Nothing is to be altered; the data must be repeated exactly.

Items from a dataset

⟨

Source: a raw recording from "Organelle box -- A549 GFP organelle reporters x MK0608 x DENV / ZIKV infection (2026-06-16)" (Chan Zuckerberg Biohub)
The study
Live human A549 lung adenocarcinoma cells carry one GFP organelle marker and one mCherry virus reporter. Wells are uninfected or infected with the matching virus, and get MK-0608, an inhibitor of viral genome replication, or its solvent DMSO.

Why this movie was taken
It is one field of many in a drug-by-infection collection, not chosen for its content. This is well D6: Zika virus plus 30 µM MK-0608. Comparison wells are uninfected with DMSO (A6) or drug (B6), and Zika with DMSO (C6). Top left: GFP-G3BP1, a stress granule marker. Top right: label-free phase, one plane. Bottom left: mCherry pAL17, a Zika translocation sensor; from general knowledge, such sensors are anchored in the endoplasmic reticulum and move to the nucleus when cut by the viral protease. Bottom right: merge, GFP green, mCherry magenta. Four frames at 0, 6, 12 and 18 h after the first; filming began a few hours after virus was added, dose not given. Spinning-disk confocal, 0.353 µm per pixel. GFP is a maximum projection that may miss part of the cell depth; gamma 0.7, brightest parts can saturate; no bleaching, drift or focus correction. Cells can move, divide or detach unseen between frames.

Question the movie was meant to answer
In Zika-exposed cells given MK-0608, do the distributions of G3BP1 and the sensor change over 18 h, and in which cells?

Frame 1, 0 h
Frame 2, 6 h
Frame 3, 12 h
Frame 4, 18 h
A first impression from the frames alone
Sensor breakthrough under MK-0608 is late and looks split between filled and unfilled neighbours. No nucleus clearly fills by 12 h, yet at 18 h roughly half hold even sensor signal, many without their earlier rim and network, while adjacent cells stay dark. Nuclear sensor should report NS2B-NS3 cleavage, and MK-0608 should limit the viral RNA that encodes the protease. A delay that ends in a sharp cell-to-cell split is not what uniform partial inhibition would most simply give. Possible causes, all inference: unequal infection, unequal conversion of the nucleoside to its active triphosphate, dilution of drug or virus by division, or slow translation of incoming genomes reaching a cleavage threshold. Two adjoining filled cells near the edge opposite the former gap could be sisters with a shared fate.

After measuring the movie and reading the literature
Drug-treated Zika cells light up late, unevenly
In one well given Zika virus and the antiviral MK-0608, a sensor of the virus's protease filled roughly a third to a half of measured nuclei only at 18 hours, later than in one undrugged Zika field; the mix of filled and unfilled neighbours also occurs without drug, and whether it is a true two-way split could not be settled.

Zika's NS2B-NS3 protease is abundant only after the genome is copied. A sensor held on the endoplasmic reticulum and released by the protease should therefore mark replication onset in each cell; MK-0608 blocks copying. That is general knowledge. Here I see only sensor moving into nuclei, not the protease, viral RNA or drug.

⟩

Exercise output -
Source: a raw recording from "Organelle box -- A549 GFP organelle reporters x MK0608 x DENV / ZIKV infection (2026-06-16)" (Chan Zuckerberg Biohub)
The study
Live human A549 lung adenocarcinoma cells carry one GFP organelle marker and one mCherry virus reporter. Wells are uninfected or infected with the matching virus, and get MK-0608, an inhibitor of viral genome replication, or its solvent DMSO.

Why this movie was taken
It is one field of many in a drug-by-infection collection, not chosen for its content. This is well D6: Zika virus plus 30 µM MK-0608. Comparison wells are uninfected with DMSO (A6) or drug (B6), and Zika with DMSO (C6). Top left: GFP-G3BP1, a stress granule marker. Top right: label-free phase, one plane. Bottom left: mCherry pAL17, a Zika translocation sensor; from general knowledge, such sensors are anchored in the endoplasmic reticulum and move to the nucleus when cut by the viral protease. Bottom right: merge, GFP green, mCherry magenta. Four frames at 0, 6, 12 and 18 h after the first; filming began a few hours after virus was added, dose not given. Spinning-disk confocal, 0.353 µm per pixel. GFP is a maximum projection that may miss part of the cell depth; gamma 0.7, brightest parts can saturate; no bleaching, drift or focus correction. Cells can move, divide or detach unseen between frames.

Question the movie was meant to answer
In Zika-exposed cells given MK-0608, do the distributions of G3BP1 and the sensor change over 18 h, and in which cells?

Frame 1, 0 h
Frame 2, 6 h
Frame 3, 12 h
Frame 4, 18 h
A first impression from the frames alone
Sensor breakthrough under MK-0608 is late and looks split between filled and unfilled neighbours. No nucleus clearly fills by 12 h, yet at 18 h roughly half hold even sensor signal, many without their earlier rim and network, while adjacent cells stay dark. Nuclear sensor should report NS2B-NS3 cleavage, and MK-0608 should limit the viral RNA that encodes the protease. A delay that ends in a sharp cell-to-cell split is not what uniform partial inhibition would most simply give. Possible causes, all inference: unequal infection, unequal conversion of the nucleoside to its active triphosphate, dilution of drug or virus by division, or slow translation of incoming genomes reaching a cleavage threshold. Two adjoining filled cells near the edge opposite the former gap could be sisters with a shared fate.

After measuring the movie and reading the literature
Drug-treated Zika cells light up late, unevenly
In one well given Zika virus and the antiviral MK-0608, a sensor of the virus's protease filled roughly a third to a half of measured nuclei only at 18 hours, later than in one undrugged Zika field; the mix of filled and unfilled neighbours also occurs without drug, and whether it is a true two-way split could not be settled.

Zika's NS2B-NS3 protease is abundant only after the genome is copied. A sensor held on the endoplasmic reticulum and released by the protease should therefore mark replication onset in each cell; MK-0608 blocks copying. That is general knowledge. Here I see only sensor moving into nuclei, not the protease, viral RNA or drug.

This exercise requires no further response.